Have you ever had two sets of data on two different spreadsheets that you want to combine into a single spreadsheet?
For example, you might have a list of people’s names next to their email addresses in one spreadsheet, and a list of those same people’s email addresses next to their company names in the other — but you want the names, email addresses, and company names of those people to appear in one place.
I have to combine data sets like this a lot — and when I do, the VLOOKUP is my go-to formula. Before you use the formula, though, be absolutely sure that you have at least one column that appears identically in both places. Scour your data sets to make sure the column of data you’re using to combine your information is exactly the same, including no extra spaces.

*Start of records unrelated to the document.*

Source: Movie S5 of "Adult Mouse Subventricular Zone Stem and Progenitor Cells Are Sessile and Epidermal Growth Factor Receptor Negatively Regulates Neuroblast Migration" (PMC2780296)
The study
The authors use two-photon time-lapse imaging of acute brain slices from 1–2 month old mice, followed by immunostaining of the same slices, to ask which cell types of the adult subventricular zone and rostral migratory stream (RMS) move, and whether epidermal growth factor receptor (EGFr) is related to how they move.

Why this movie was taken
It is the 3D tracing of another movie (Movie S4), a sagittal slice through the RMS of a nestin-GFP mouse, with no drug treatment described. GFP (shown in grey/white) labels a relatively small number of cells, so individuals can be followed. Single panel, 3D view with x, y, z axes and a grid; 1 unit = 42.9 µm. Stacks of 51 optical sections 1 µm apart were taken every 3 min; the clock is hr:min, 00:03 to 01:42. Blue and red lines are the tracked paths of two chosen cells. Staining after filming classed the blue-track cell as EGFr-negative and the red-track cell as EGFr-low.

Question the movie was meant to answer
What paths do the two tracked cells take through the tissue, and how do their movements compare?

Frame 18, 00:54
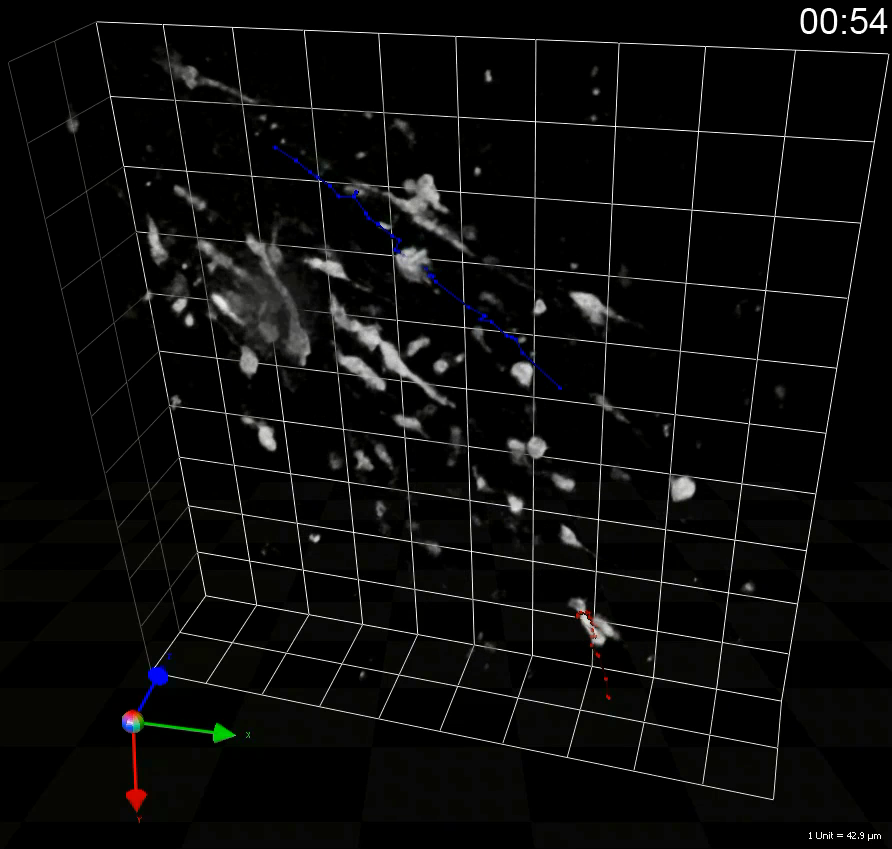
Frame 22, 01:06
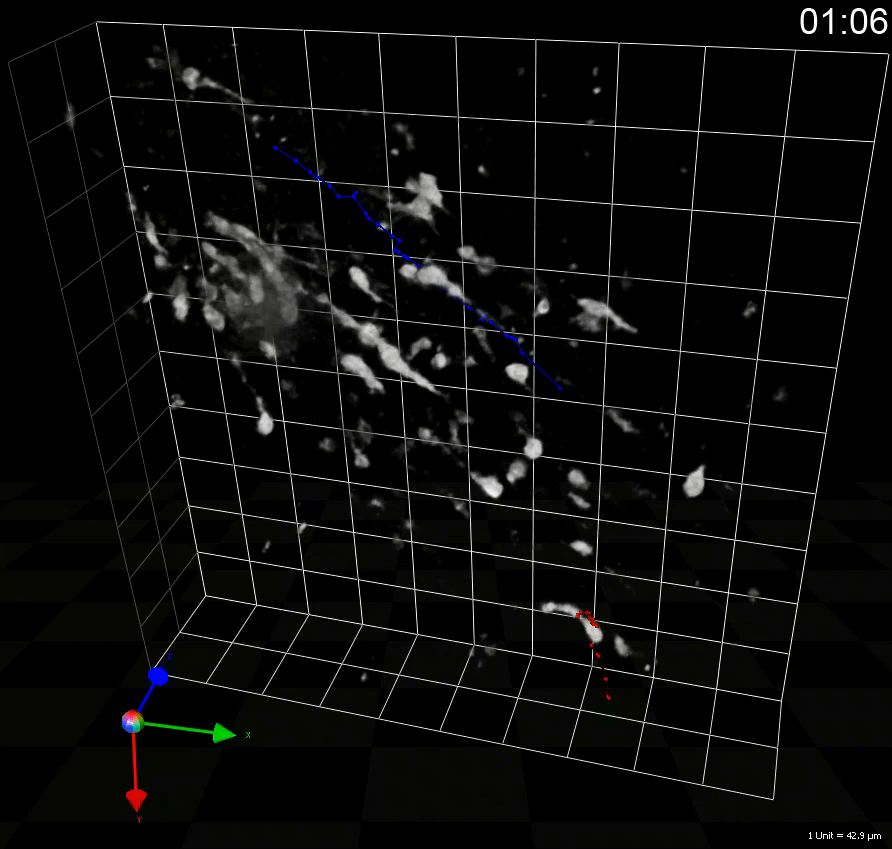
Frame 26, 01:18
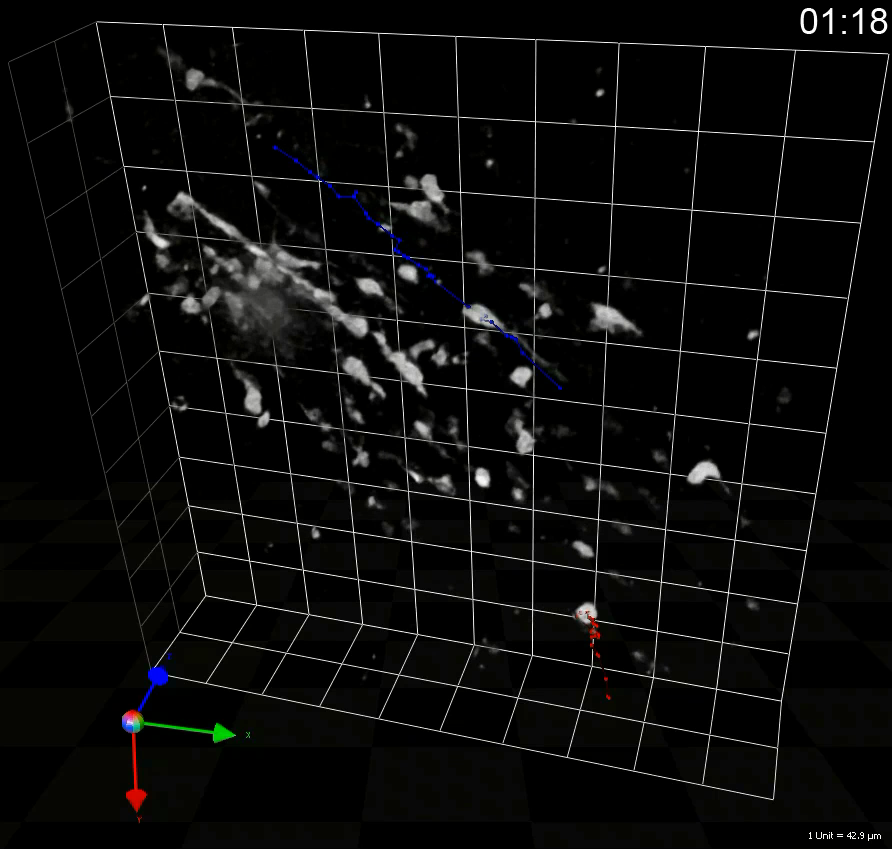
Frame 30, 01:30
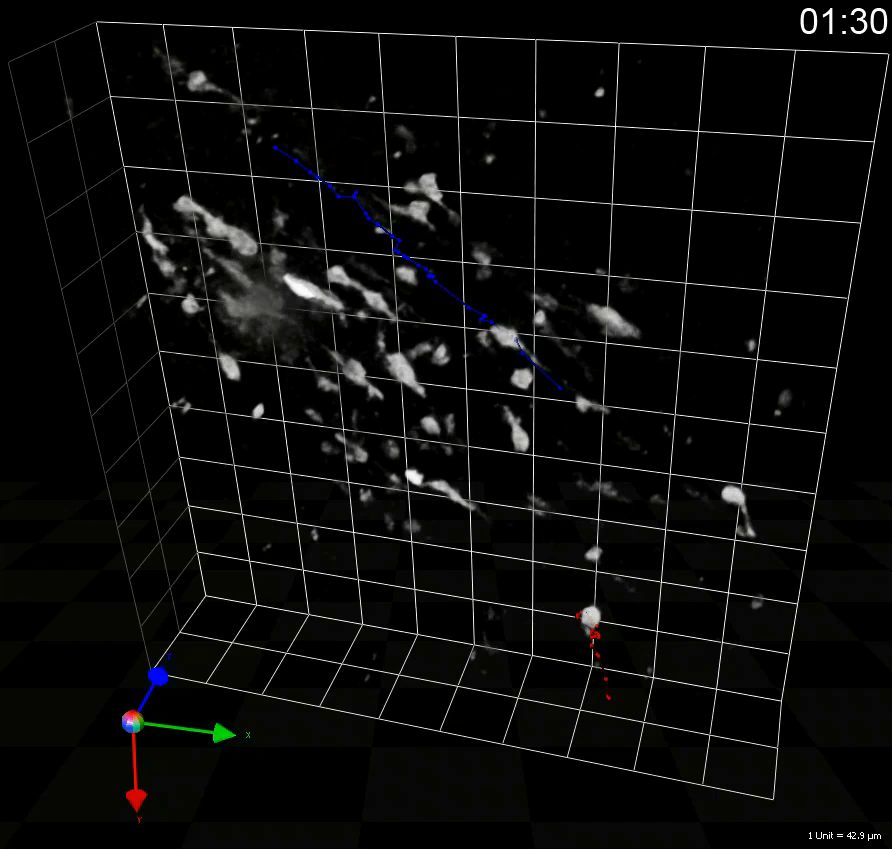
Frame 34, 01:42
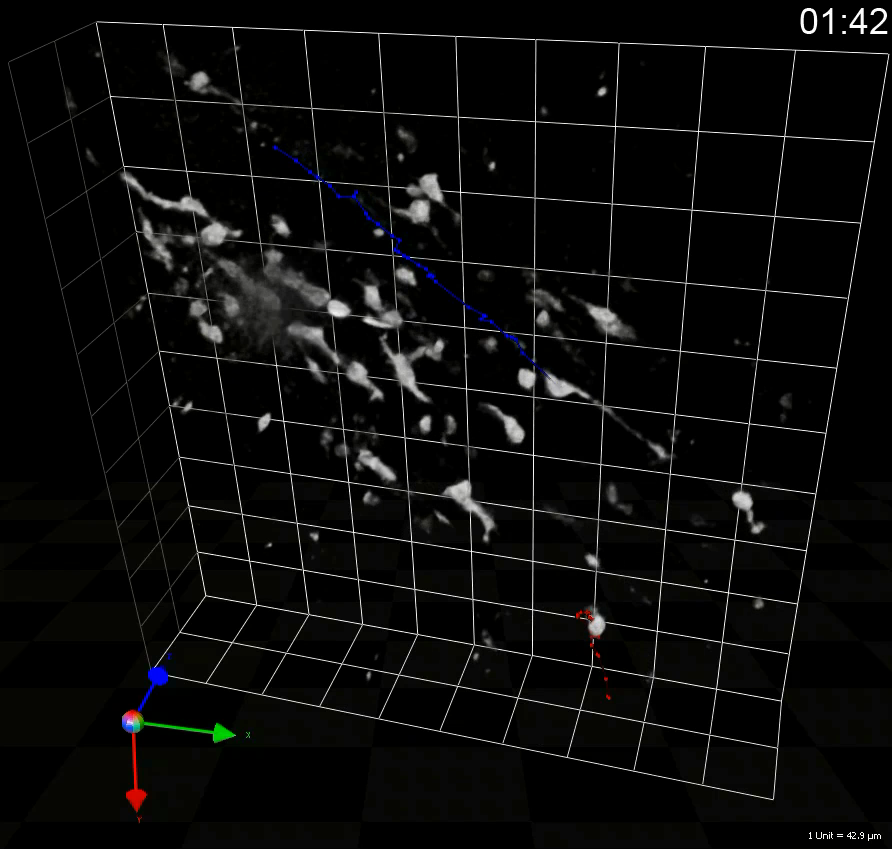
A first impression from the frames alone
A small bright body is left where the rear of an upstream-moving cell had been. Seen: at 01:12 the club-shaped cell is one soma with a long process toward the mass. At 01:15 the soma has moved up and a small, bright, compact lobe touches its rear. By 01:21 the lobe is separate, and it stays almost still to 01:42 while the cell advances. Inference: the cell may have shed a trailing fragment during a forceful soma jump. Alternatives are a very unequal division, a dying neighbour, or a small unrelated cell uncovered as the soma moved off. The notes do not mention it.

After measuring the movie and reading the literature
A passing cell uncovers an older bright speck
A small bright body that seems to be left behind by a migrating brain cell was already there, separate from the cell, well before; in the tilted 3D view the cell hid it until it moved on.

No original optical sections are available, so this rests on two projections of one recording. It concerns one event and does not test whether neuroblasts ever shed fragments.

The first reader saw a club-shaped cell moving up towards the diffuse mass, and a small lobe that appeared at its rear at 01:15, was separate by 01:21 and stayed behind. As a description of Movie S5 this is accurate.

The inference that the cell shed the lobe does not survive a second viewpoint. Movie S5 is a tilted 3D rendering of Movie S4, with the same 34 time points. In Movie S4 a small saturated body of steady size (23-39 px) is followed in 34 of 34 frames. One 7.2 px step at frames 4-5 makes its identity less secure in the first four frames; after that no step exceeds 4.2 px. The club cell approaches from the right from about frame 17, passes beside the body and leaves. In 18 of 18 frames tested, the body is a separate object at all five thresholds. Just before the supposed shedding, at frames 22-24, the gap is 6.4-7.8 px, or 3.0-5.7 px at the most lenient threshold; afterwards it is about 12 px. The body's area does not jump.

Not everything is clean. Between body and soma the signal at frames 21-23 is 11-16 grey levels, above a background of 0-1, so a thin strand or blur is possible. The body also moves about 20 px upward over an hour in Movie S4, beyond the measured drift, so "almost still" is true only late in the film.

Movie S5 agrees with the second view. A separate body of the same size stands near the same place at frames 9-14 (120-144 px, against 111-156 px late), and the late tracks co-vary (r 0.90 and 0.84). A fixed-depth mapping fitted on frames 26-34 puts the body within the soma outline at 4 of 4 frames from 21 to 24, but misses it at several earlier frames. It is supporting evidence only.

Seen: the body is older than the event and separate from the cell. Inferred: line-of-sight occlusion made it seem to emerge. Untested: what it is. Satellite spots around it early in Movie S4 fit debris, but a small cell or a cut process would also fit.

The source passages read do not mention it; Fig. 5 stills show an unlabelled spot near its position. Searches gave no relevant match. Uncovering of an unrelated body was one of the first reader's own alternatives. The finding is a rendering artefact of little interest.

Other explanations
(1) Trailing fragment shed at 01:12-01:18: contradicted; the body is separate in S4 long before and has no area jump. Under 1%. (2) Very unequal division: contradicted by the same data. Under 1%. Identity of the pre-existing body, compatible with occlusion: (3) debris or a dying cell; small irregular satellite spots around it in S4 frames 1-10 fit this, but no death marker or nuclear stain was found for it. About 60%, a judgement. (4) A small unrelated live cell, or a cut or out-of-volume process; its slow drift and change of shape would fit. About 35%. (5) A thin strand or contact between body and cell at frames 21-23: faint signal of 11-16 grey levels lies between them, which could be blur, specks or a thin process; the body predates the cell's arrival either way.

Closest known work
Opened: PMC2780296 (source; passages). Same recording; it reports saltatory and exploratory movement and does not mention the body in the passages read. Not opened, search openings only: PMC9910579 (microglia associating with neuroblasts in the developing RMS), a context lead for debris; PMC11790904 (membrane tension and somal translocation), related to soma jumps and not to shedding. No search result shown described shed trailing fragments of migrating neuroblasts. Nothing is left as new, because no shedding occurs here.

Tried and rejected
Shedding and unequal division: tested by tracking the body back through Movie S4, by gap at five thresholds, and by a line profile between body and soma; rejected. Slice drift: cumulative whole-frame shift up to about 5 px in x and under 1 px in y, too small and slow to create the separation, though it also does not explain the body's own slow movement. Repeat in independent recordings: not run, since the event fails in its own data. Sizes in µm are not quoted, because the burned-in scale bar (about 51 px for 50 µm) and the stated frame width (284 µm over 412 px) disagree.

The formula: =VLOOKUP(lookup value, table array, column number, [range lookup])
The formula with variables from our example below: =VLOOKUP(C2,Sheet2!A:B,2,FALSE)
In this formula, there are several variables. The following is true when you want to combine information in Sheet 1 and Sheet 2 onto Sheet 1.
- Lookup Value: This is the identical value you have in both spreadsheets. Choose the first value in your first spreadsheet. In the example that follows, this means the first email address on the list, or cell 2 (C2).
- Table Array: The range of columns on Sheet 2 you’re going to pull your data from, including the column of data identical to your lookup value (in our example, email addresses) in Sheet 1 as well as the column of data you’re trying to copy to Sheet 1. In our example, this is “Sheet2!A:B.” “A” means Column A in Sheet 2, which is the column in Sheet 2 where the data identical to our lookup value (email) in Sheet 1 is listed. The “B” means Column B, which contains the information that’s only available in Sheet 2 that you want to translate to Sheet 1.
- Column Number: If the table array (the range of columns you just indicated) this tells Excel which column the new data you want to copy to Sheet 1 is located in. In our example, this would be the column that “House” is located in. “House” is the second column in our range of columns (table array), so our column number is 2. [Note: Your range can be more than two columns. For example, if there are three columns on Sheet 2 — Email, Age, and House — and you still want to bring House onto Sheet 1, you can still use a VLOOKUP. You just need to change the “2” to a “3” so it pulls back the value in the third column: =VLOOKUP(C2:Sheet2!A:C,3,false).]
- Range Lookup: Use FALSE to ensure you pull in only exact value matches.
In the example below, Sheet 1 and Sheet 2 contain lists describing different information about the same people, and the common thread between the two is their email addresses. Let’s say we want to combine both datasets so that all the house information from Sheet 2 translates over to Sheet 1.
So when we type in the formula =VLOOKUP(C2,Sheet2!A:B,2,FALSE), we bring all the house data into Sheet 1.
Keep in mind that VLOOKUP will only pull back values from the second sheet that are to the right of the column containing your identical data. This can lead to some limitations, which is why some people prefer to use the INDEX and MATCH functions instead.